* WHAT TO DO *
Read the lines below. Copy out any that hold the string "living".

++++ EXCERPTED RECORDS ++++

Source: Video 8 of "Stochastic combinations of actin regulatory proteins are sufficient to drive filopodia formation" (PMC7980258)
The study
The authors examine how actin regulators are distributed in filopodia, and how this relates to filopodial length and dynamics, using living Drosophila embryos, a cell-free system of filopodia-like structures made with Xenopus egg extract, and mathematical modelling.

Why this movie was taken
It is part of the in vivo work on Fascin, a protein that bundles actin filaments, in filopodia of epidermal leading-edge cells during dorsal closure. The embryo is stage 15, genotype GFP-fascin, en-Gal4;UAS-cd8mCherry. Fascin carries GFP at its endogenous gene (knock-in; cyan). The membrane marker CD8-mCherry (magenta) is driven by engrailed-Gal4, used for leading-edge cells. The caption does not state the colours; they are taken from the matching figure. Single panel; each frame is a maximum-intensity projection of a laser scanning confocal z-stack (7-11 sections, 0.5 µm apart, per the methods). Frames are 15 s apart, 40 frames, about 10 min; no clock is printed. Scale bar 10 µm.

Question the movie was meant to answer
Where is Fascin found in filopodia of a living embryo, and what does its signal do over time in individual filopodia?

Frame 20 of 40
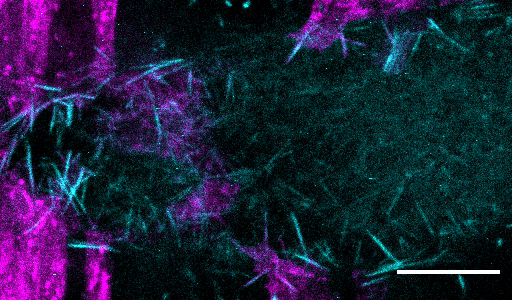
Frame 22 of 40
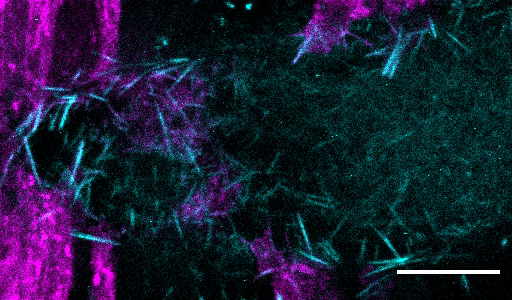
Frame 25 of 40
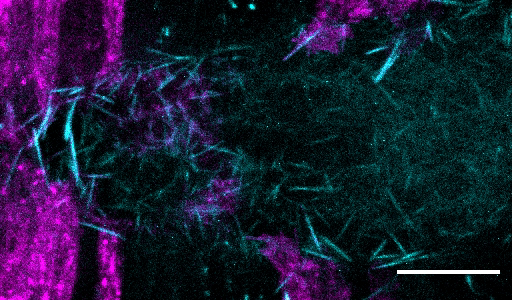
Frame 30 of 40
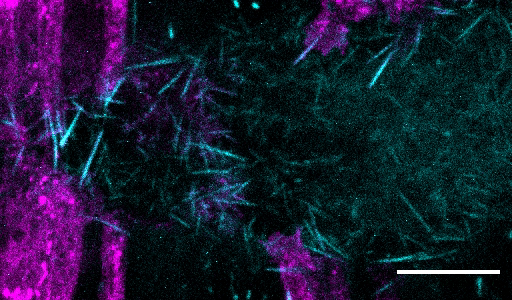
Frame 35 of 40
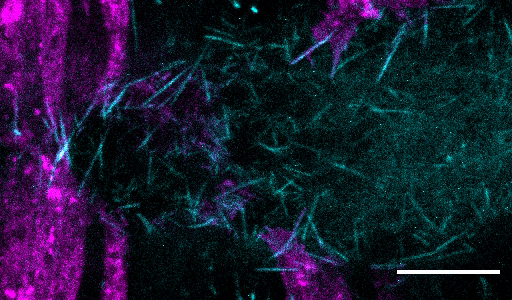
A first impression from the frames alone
A filopodium swings toward its partner, then swings back past its starting angle after the span breaks and stops. In frames: the filopodium leans about 15 degrees one way at frame 22, passes upright at frames 23-24, leans about 12-15 degrees the other way while aligned with the upper bundle at frames 25-26, then reverses and settles near 20-25 degrees on its original side by frames 30-32 (estimates by eye). It stays straight with little length change during the return. The notes report the pivot but not that it is an out-and-back excursion with a plateau. Inference: the return toward the starting side is what a root with a preferred angle would do after being pulled aside by a real adhesion, so the angle trace may distinguish tethering from projection overlap. Random pivoting, or rotation of the root by the advancing sheet, could do the same.

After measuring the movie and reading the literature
A filopodium's swing and return: recoil not shown
In one fly embryo, one finger-like cell protrusion swung about 29 degrees to meet a partner, parted from it, then swung back about 37 degrees and stopped; its timing does not fit simple elastic snap-back at the moment of parting, but what drives the movement is untested.

As two epidermal sheets close over the fly embryo, Fascin-rich filopodia from each side meet in the gap. The first reader saw one lower filopodium swing to a partner, part from it and swing back past its starting angle, and proposed a root with a preferred angle, pulled aside by real adhesion.

What is seen: one filopodium (1 of 51 tracks) goes from 17 degrees right (frame 22) to 12 left (26-27) and back to 22-25 right (30-34), keeping a length of 5.3-6.0 um on the return. An automatic tracker agrees. The rods overlap in projection only in frames 25-26.

What counts against recoil: about 17 of the 29 outward degrees came before visible contact. The rod hardly turned as the join visibly broke. A relaxation beginning at that separation fits the return worst (RMSE 2.9-3.0 degrees), one with a free delay better (1.3-1.7), and steady rotation followed by a stop best (0.6), on nine points. Frame 22 is not a proven rest angle, because the rod probably leaned to it from -3 degrees shortly before; identity there is less certain.

What counts against my own reading of ordinary pivoting: the target is the most extreme track. Of 50 others only one reached a 20-degree reversal, and that one is probably an identity switch; the best filopodium without a visible partner reached 19.9. A second clear swinger, beside the target, also touched a partner. A Video 2 example I first used was a remodelling protrusion, not a pivot. The speed of single steps is not special: 11 of 50 other tracks had a step of at least 12.5 degrees. A late release through an unseen link cannot be excluded at 15-second sampling.

The upper partner changed angle by 10-14 degrees only in frames 25-26 and was back in the next frame. This hints at real touch, but overlap at the joint, projection and n = 1 leave it suggestive. Shared tissue drift was mostly over by frame 24.

The paper uses the movie for Fascin in shafts; the passages searched and Figs 1 and 7 contain no angle or contact analysis. Sweeping filopodia are known (PMC8960877), as is return of a pulled target on detachment in another tissue (PMC9616887). I judge it a real movement, most likely (about 60%) a large instance of known pivoting around a brief contact. Its cause is untested, and I claim nothing beyond this one filopodium.

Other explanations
1. Tether pulls the root off a preferred angle, then elastic return (about 15%). For: return to starting side, plateau, large amplitude that free tracks do not match. Against: swing starts before visible contact, no rotation as the join visibly broke, overshoot of f22, fit of release at visible separation is worst (RMSE 2.9-3.0). A late release at about f27.7 through an unseen Fascin-poor link fits moderately (1.3-1.7) and is not excluded at 15 s sampling.
2. Contact was mechanical, seen in the partner (about 35%; compatible with 1 or the main explanation). For: partner steepened 10-14 deg only in f25-26. Against: joint overlap, two parallel bundles in f22-24, no z data, n = 1.
3. Projection crossing without touch: not excluded; partner change argues modestly against.
4. Drift or sheet shear: disfavoured as sole cause; local rotation of the root cell was not measured.
5. Identity switch at f23-25 with a crossing bundle: possible for the outward leg; the return f27-34 is one isolated rod.
6. Tilt in z: length stays 54-61 px, not favoured, not tested.

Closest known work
Nearest opened: PMC8960877: filopodia of several cell types rotate and sweep about the base; free tips average 0.4 +/- 0.4 deg/s, 0.1 +/- 0.1 in 3D collagen. Same: pivoting. Differs: cultured cells, 3D tracking; the target's 13-14 deg per 15 s (about 0.9-1 deg/s, projected) is at the fast end. Left as new: only a single instance of a large pivot around contact with an opposing filopodium in dorsal closure.
PMC9616887 (opened): Xenopus filopodia pull epithelial vertices, which retract on detachment. Same: target deflects and returns. Differs: target is a junction.
PMC5339884 (opened): dorsal closure filopodia make first contacts; cites Jacinto 2000. No angle traces in passages read.
PMC6689027 (abstract only): pulling on adherent filopodia.
Jacinto 2000 and Millard & Martin 2008 not opened (search did not return the latter); they could hold closer cases.

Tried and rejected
Accelerating return as evidence against recoil: withdrawn, since constant speed from a start after f27 fits. V2 protrusion as a free control: withdrawn. Track 29 as a control: not relied on. Drift as sole cause: too small in the return. First drift run failed on a library argument, rerun. Duplicate frames: none. V1/V2 automatic reversal angles not used as a null. Saturation limited, 6-31 px.

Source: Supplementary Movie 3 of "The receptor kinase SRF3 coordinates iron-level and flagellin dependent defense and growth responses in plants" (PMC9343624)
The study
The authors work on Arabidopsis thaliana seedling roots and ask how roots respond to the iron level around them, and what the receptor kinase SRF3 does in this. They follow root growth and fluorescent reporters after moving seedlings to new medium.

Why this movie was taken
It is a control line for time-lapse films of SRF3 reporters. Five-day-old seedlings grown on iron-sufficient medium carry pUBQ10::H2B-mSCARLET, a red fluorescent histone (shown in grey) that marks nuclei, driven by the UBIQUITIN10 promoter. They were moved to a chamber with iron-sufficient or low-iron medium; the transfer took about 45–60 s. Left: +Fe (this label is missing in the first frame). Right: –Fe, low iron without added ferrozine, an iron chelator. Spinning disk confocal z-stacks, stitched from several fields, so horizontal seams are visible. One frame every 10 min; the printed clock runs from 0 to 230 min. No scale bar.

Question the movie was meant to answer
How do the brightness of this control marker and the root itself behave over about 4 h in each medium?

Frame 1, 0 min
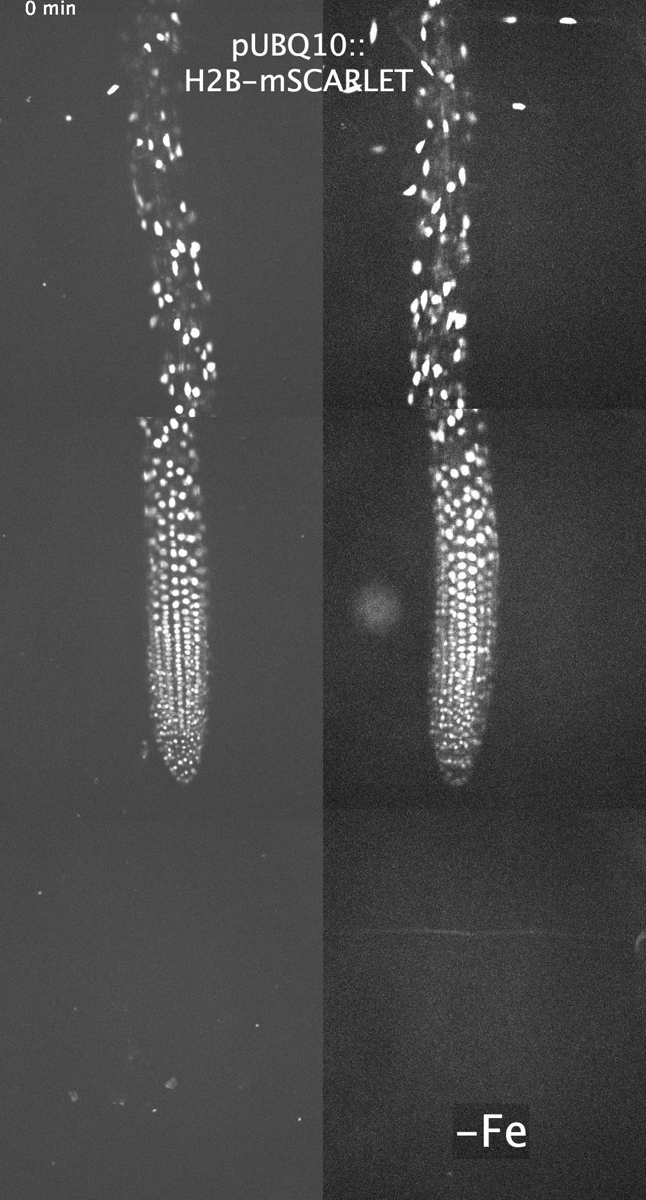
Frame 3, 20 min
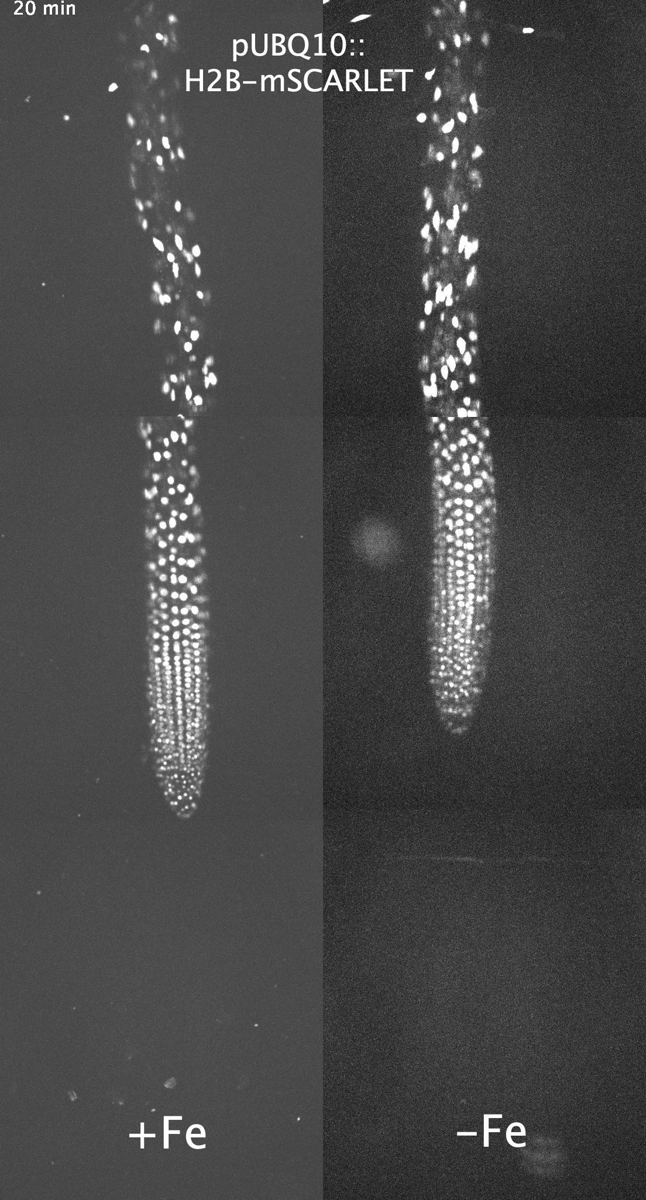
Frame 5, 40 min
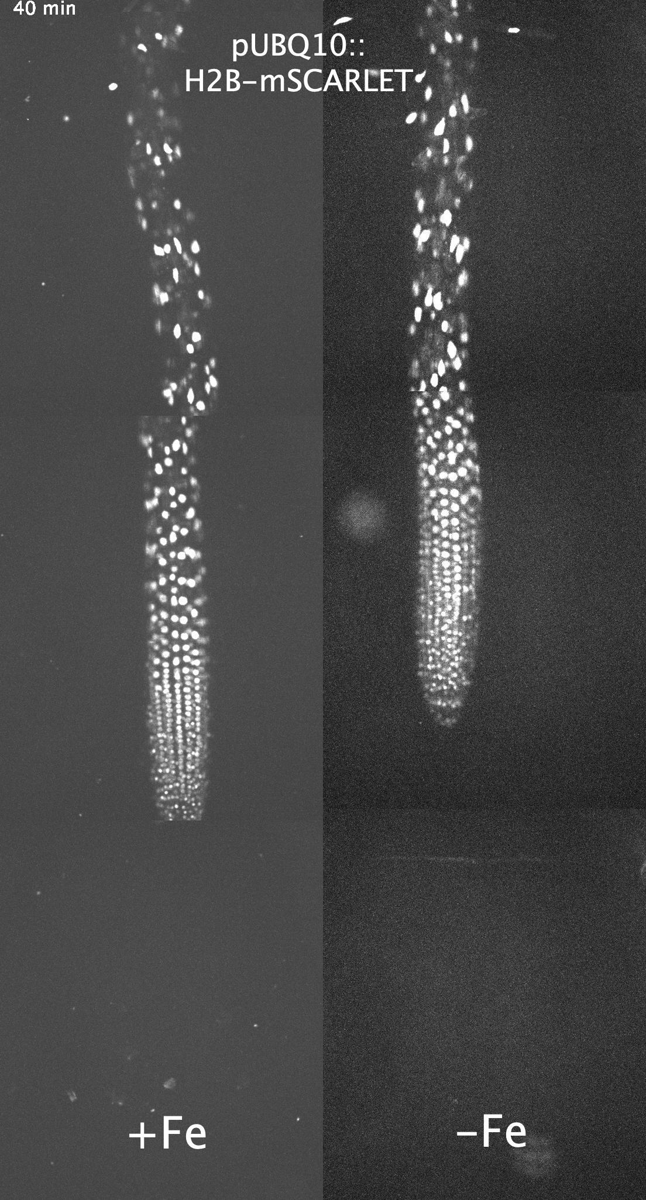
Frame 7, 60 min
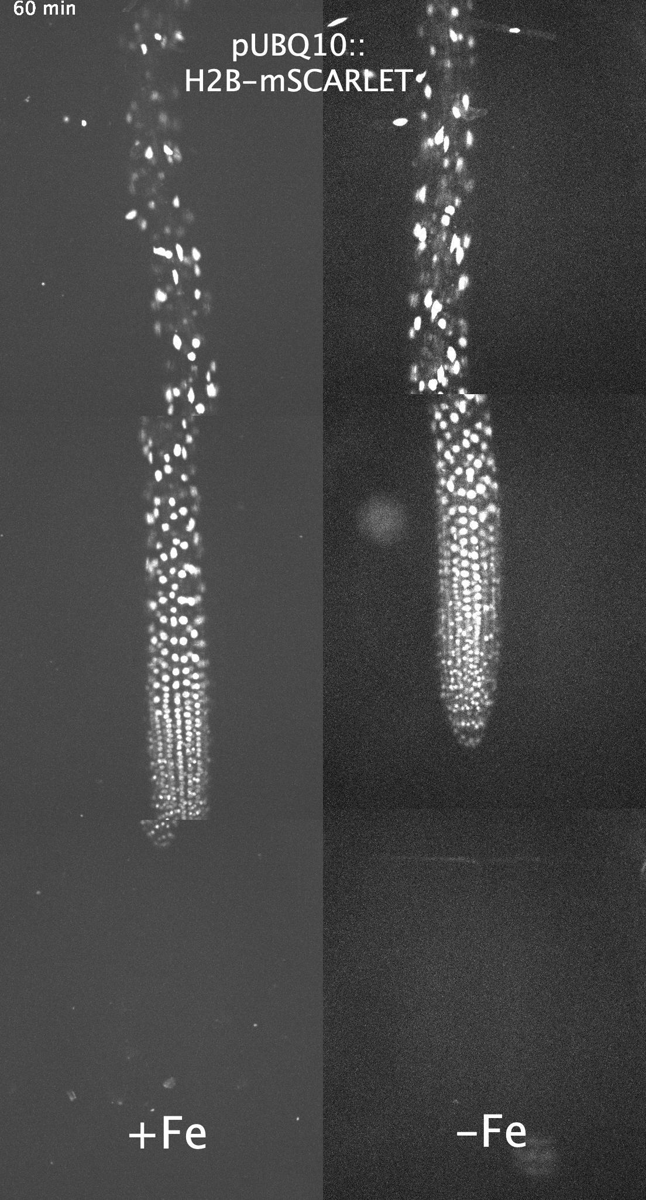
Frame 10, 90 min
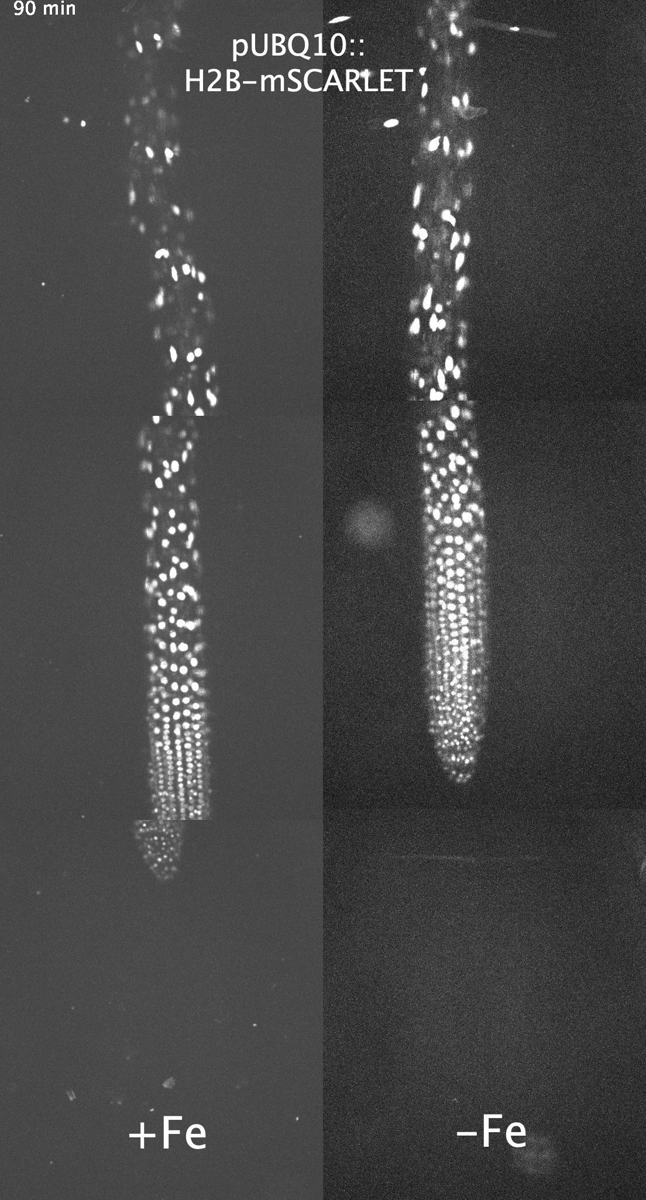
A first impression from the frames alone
The two roots start in different growth states, and –Fe opens an elongation zone during the film. In frame 1 the –Fe packed files are clearly longer than those of +Fe, and closely spaced, more mature nuclei lie almost directly above them. The +Fe root already has a stretch of separated nuclei above its meristem. By late frames a similar sparse stretch has opened in –Fe, while its speed rises and then holds. Root speed depends on how many cells are elongating, so the early –Fe lag may reflect few cells in expansion at transfer, such as recovery from an earlier check in growth. On that reading, low iron would not be the cause. The difference in spacing is seen; the recovery is inference. It matters because it confounds the two-root comparison exactly where they differ most, in the first hour.

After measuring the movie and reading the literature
Two compared roots began in different growth states
About a minute after transfer, the low-iron root in this film (one root per medium) already had more crowded nuclei and a shorter stretching zone than its control; their speeds met at about 85 minutes, more because the control slowed than because the low-iron root sped up, so this pair cannot show an early effect of iron.

First, the limits. This film holds one root per medium, nothing before transfer and no cell walls. Cause cannot be shown; recovery from an earlier check is a guess. The one available test of mechanism, starting zone length against early speed in five roots, came out weak.

What is seen is a mismatch. About a minute after transfer, nuclei 240-400 px behind the tip are denser in the low-iron root, 39.7 against 31.1 per 100 px. So are those further back, in tissue that matured earlier, 29.3 against 21.4. During the film the low-iron values fall to 26.9 and 17.2. Mature tissue in that root keeps its count, although counts nearer the tip drift down a little. The sharp step to mature nuclei is partly a stitching effect, as it lies on a seam.

Tracking within tiles shows how growth differs. Early on, the low-iron growth zone is about 230-270 px long and the control's 395-440 px; peak strain rates are closer, 0.21-0.25 and 0.27-0.30 per hour. But the low-iron zone stays in place and shows no clear widening. It does not 'open' in the sense of motion.

The reader missed that the control slows from 17.6 to about 10 px per 10 min, while low iron rises from 5-9 to about 11. They meet at about 85 min. Most of the closing comes from the control.

Other films weaken iron as the cause but also limit the alternative. Of three testable movies, all have roots with different early speeds, in varying order. Movie 4's low-iron root starts fast, dips and recovers. Movie 5's low-iron root nearly doubles its speed, outpacing its control, but by a rising strain rate in a shortening zone. Movie 1's low-iron root is slower throughout, as an iron effect would predict. The Movie 5 pair does not converge, so I withdraw the idea of a common rate.

The paper plots growth from zero at transfer, wild type n = 36 and 26, and finds significance at 4 h. Those averages do not rest on this pair. Supplementary Fig. 5a, now opened, shows a marker boundary closer to the tip after 2 h with ferrozine (p = 0.005): iron may act on zonation within hours, though not within a minute. No panel I saw shows starting state.

The link between zone length and growth rate is known, r = 0.93 across lines (PMC11085590). What remains is a modest caution about this pair: do not read its first 90 minutes as an iron response. Filming roots before transfer and matching them would settle it.

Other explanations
1. Low iron slows growth within minutes (about 10-15% as main cause of the early gap). For: -Fe slow from the first interval here and in Movie 1. Against: cannot explain spacing at frame 1; -Fe speeds up while still in low iron in Movies 3 and 5; Movie 4 -Fe starts fast.
2. Transfer or handling shock (about 35% as a contributor; compatible with the kept claim). For: +Fe here and -Fe in Movie 4 both slow early, then recover. Against: the two Movie 5 roots and the -Fe root here speed up instead; shock cannot set spacing in a minute.
3. Optical depth or display differences make -Fe look denser (about 20% for part of the offset). For: more nuclei in its mature tissue too (26 vs 16), slightly wider, different scaling, detections drift. Against: velocity profiles do not use counts.
4. Stitching artefact: rejected for speed within tiles; density and zone fits near the seam carry its uncertainty; accepted for the abrupt step at the seam.
5. Stable individual difference rather than recovery (about 30%). For: the Movie 5 pair does not converge. Against: the pair here does.
6. Change in strain rate rather than in zone length (about 40% as the main route of the -Fe rise). For: Movie 5 -Fe; late -Fe strain rate here.

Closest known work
PMC11085590 (opened in passages), the nearest: 1575 Arabidopsis seedlings of 162 lines; elongation-zone length correlates with elongation rate (r = 0.93), zone length 0.25-0.8 mm. Same: zone length varies widely between roots and goes with speed. Differs: line averages, no transfer or iron. Left as new: only that this published pair was unmatched at the start; across the 5 roots measured here the length-speed link is weak. PMC9343624 (source, opened): low iron shortens elongated cells by 12 h. Seen in listings only: PMC10671601 (same logistic velocity-profile method), PMC3620058 (ammonium shortens the zone), PMC11148066 (RoPod: low-handling imaging, because root sensitivity harms reproducibility). Four searches in all; none listed a report of a starting mismatch in iron time-lapses.

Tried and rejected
Raw tip position as a growth measure: rejected for stage jumps, moving seams and hidden material. Blob tracking by maximum brightness failed in several frames; template matching replaced it, with one weak match (frame 19, 0.44). Along-file spacing became noisy beyond about 280 px, so density was used. No absolute units: no scale bar. Zone length as predictor of early speed in 5 roots: weak, one clear counter-example. Relaxation to a common rate: rejected. -Fe speeding up by widening its zone: not shown here, opposite in Movie 5 -Fe. Movie 4 +Fe has large stage jumps, so it was not fitted and its rate is rough; Movie 5 +Fe was corrected by its own mature tissue. The Movie 4 and 5 fits omit seam gaps.

++++

* TASK RESPONSE *
The authors examine how actin regulators are distributed in filopodia, and how this relates to filopodial length and dynamics, using living Drosophila embryos, a cell-free system of filopodia-like structures made with Xenopus egg extract, and mathematical modelling.
Where is Fascin found in filopodia of a living embryo, and what does its signal do over time in individual filopodia?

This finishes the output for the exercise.